Вжикнул, раздернул молнию — в бензиновую затхлость салона рванула такая ароматная свежесть, что пассажиры завертели головами. Сумка была набита душистыми темно-красными яблоками. Вынул гигантский рубиновый плод и протянул соседке. Дружелюбно, широко, обнажив ярко-красные, как кровь, десны, улыбнулся. Крепко встряхнул Ларисину руку: «Анис».
Лариса не поняла:
— Сорт яблок?
— Нет. Зовут Анис.
Действительно, южные, теплолюбивые люди любят экзотические имена: Адонис, Талант, Алмаз… Он засмеялся от едва сдерживаемого, бьющего в нем избытка молодой радостной энергии. Вынул глянцевый журнал.
— Ха- ка- ма- да, — прочел громко по слогам. — Не фамилия, а шарада. Мой первый слог похож на смех, второй мой слог в серёдке алфавита… Все вместе — модная женщина-политик. — И после паузы: — Вот тут в именнике пишут: все Ирины и Марины — стервы. Это правда?
По-русски говорил он прекрасно, без акцента.
* * *
Стемнело. Под потолком зажглись тусклые лампочки, от которых в салоне только сгустилась тьма. Пассажиры располагались на долгую ночь. Лариса расстегнула плащ, отерла лицо и шею домашним огуречным лосьоном. Незаметным движением ослабила крючки на тугом бюстгальтере.
Беспомощно подергала заевший рычажок, опускающий кресло. Анис потянулся помочь. Как получилось, что его резиновые губы оказались близко к ее рту, она не успела сообразить. Как не успела понять, что уже находится в кольце его цепких рук, будто перышко рванувших на себя ее не худенькое тело.
Ему пришлось унимать ее: «Тихо, тихо, не торопись, испортишь весь кайф. Все успеем, вся ночь наша». И, огнедышащим ртом лаская ее ухо, шепнул:
— Пишут, все Ларисы тоже стервы. Люблю стерв, вы злые в постели.
Остроту ощущению добавляло то, что рядом на расстоянии вытянутой руки вокруг сидели десятки людей.

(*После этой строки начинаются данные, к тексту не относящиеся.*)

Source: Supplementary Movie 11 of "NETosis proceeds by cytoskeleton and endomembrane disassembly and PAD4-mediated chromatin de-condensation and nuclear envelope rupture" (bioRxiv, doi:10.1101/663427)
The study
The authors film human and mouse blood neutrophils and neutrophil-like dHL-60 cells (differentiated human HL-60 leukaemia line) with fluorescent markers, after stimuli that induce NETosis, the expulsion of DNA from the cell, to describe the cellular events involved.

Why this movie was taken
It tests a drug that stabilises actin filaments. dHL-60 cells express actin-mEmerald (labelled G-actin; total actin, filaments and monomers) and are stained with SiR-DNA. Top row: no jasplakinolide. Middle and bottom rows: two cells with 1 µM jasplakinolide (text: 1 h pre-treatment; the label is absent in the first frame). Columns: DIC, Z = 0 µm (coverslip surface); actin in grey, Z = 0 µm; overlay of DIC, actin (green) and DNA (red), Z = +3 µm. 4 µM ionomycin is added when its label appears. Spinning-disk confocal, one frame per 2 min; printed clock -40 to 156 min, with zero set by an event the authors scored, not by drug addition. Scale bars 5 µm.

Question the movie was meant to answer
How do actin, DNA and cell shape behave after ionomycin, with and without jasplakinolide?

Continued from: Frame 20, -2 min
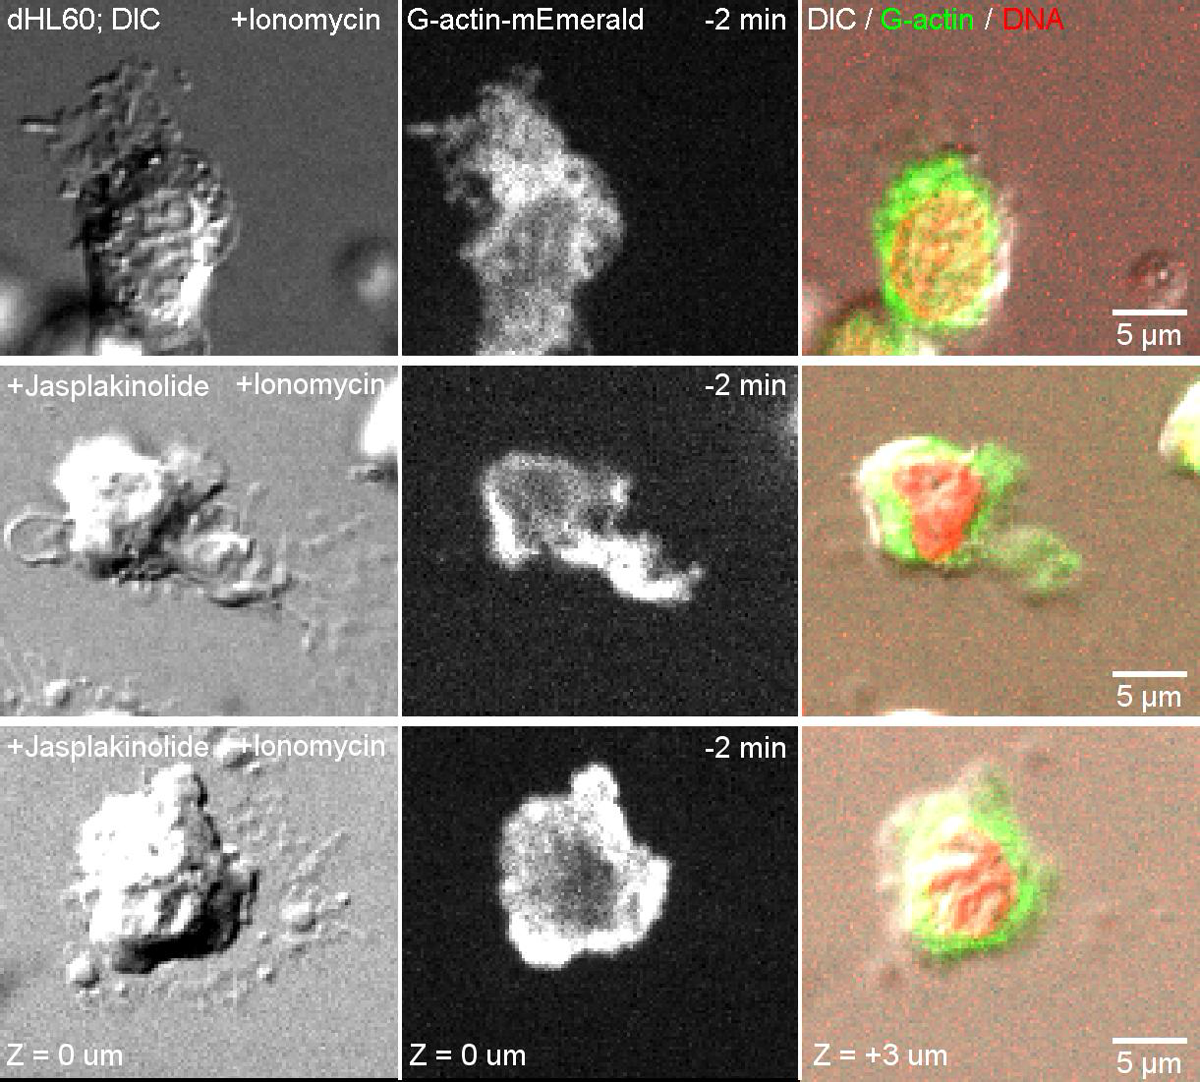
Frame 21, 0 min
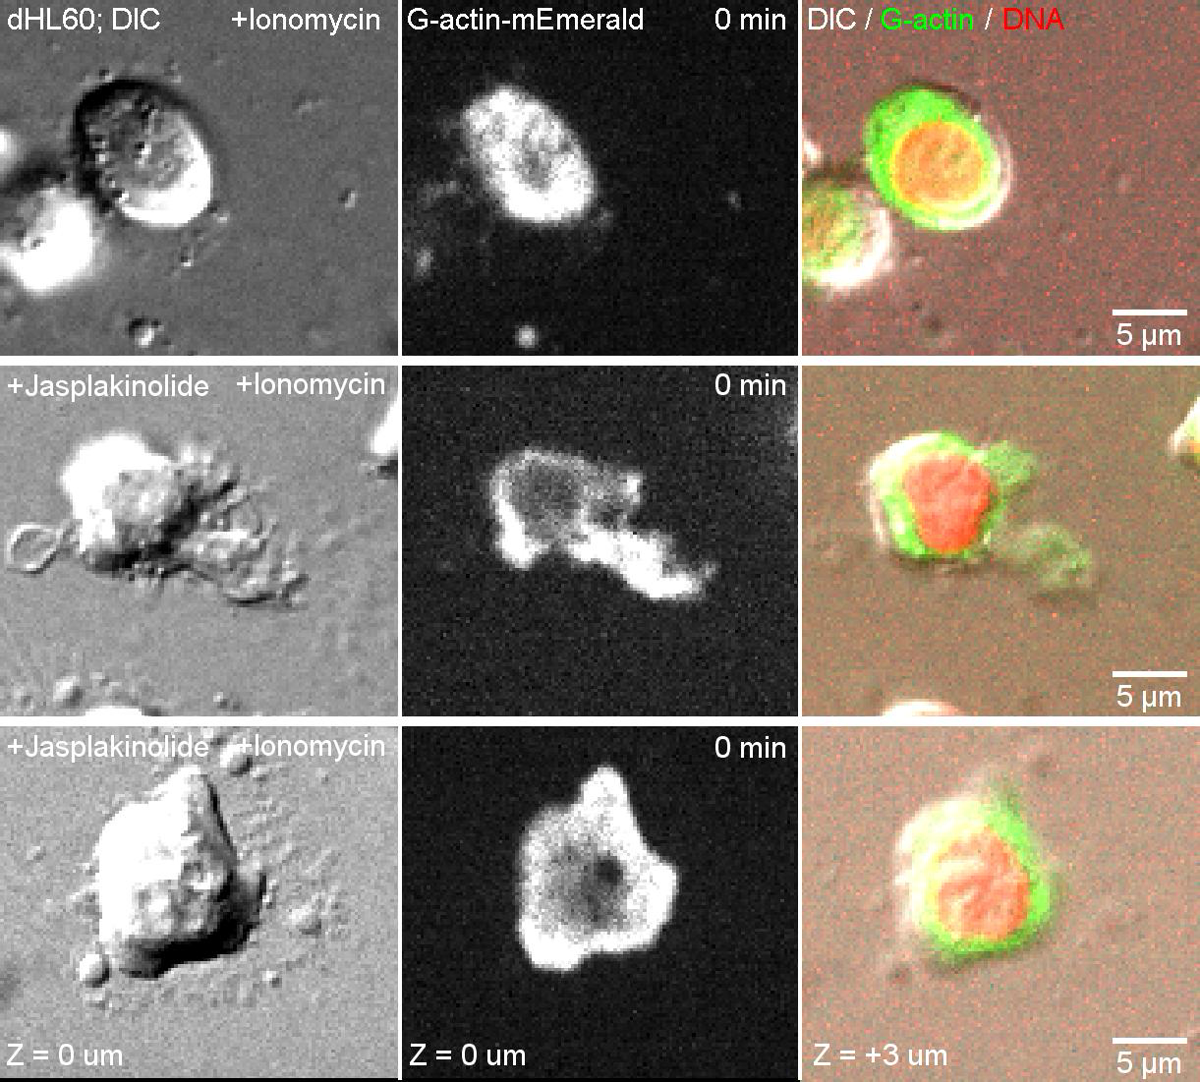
Within two minutes of the ionomycin label appearing, the untreated cell abandons its crawling shape and rounds into a smooth oval, more completely than in its earlier pauses. The frayed sheet is gone. Small round bodies lie on the glass nearby, several carrying actin-mEmerald, so they are probably shed microvesicles with some torn retraction fibres; the clock's zero probably marks this shedding, which the authors use as time zero elsewhere (PMC7502743). Calcium-driven myosin contraction and loss of adhesion could both round the cell. The basal actin is bright over less than half its former footprint and no longer banked at any edge, which fits filament disassembly, but the probe marks both monomers and filaments and a compact body concentrates both. At +3 µm the nucleus is round and smooth-edged inside a thick actin-rich layer, with DNA still confined.

The treated cells round less at this moment. The middle cell keeps its rim and process, while the bottom cell smooths its outline and draws one side into a blunt peak, so its stabilised network can still deform; vesicles persist around it. Their nuclei respond at once: the DNA cross-section grows from about 27 to 32 µm² in the middle cell and from 25 to 32 µm² in the bottom cell since -2 min, losing its folds. This is probably nuclear rounding, though a small focus change could contribute.

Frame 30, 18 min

И еще сладко- мучительная скованность телодвижений в крохотной плоскости, ограниченной полуопущенными креслами.
Положив голову на Ларисины колени, он не отрывал темного взгляда от ее глаз, погружая ее освобожденную от одежд грудь глубоко в рот, в ласки грубого жадного языка; менял то одну грудь, то другую, чтобы обе не были обижены.
Постепенно безмолвный диалог их губ, рук и тел переместился ниже. Ларисины белеющие в темноте полные ноги проявляли чудеса акробатики: вздымались и опадали, запрокидывались и раскрывались под самыми невообразимыми углами, в абсолютно неестественных, не свойственных человеческому телу ракурсах.
Она вся была чудовищным тропическим цветком, плотоядно выворачивающим наизнанку пульсирующее, налившееся кровью нутро; облекала собою жертву, молниеносно втягивала и намертво захлопывалась, чтобы тут же разомкнуться, вытолкнуть — и снова безжалостно и мощно втянуть.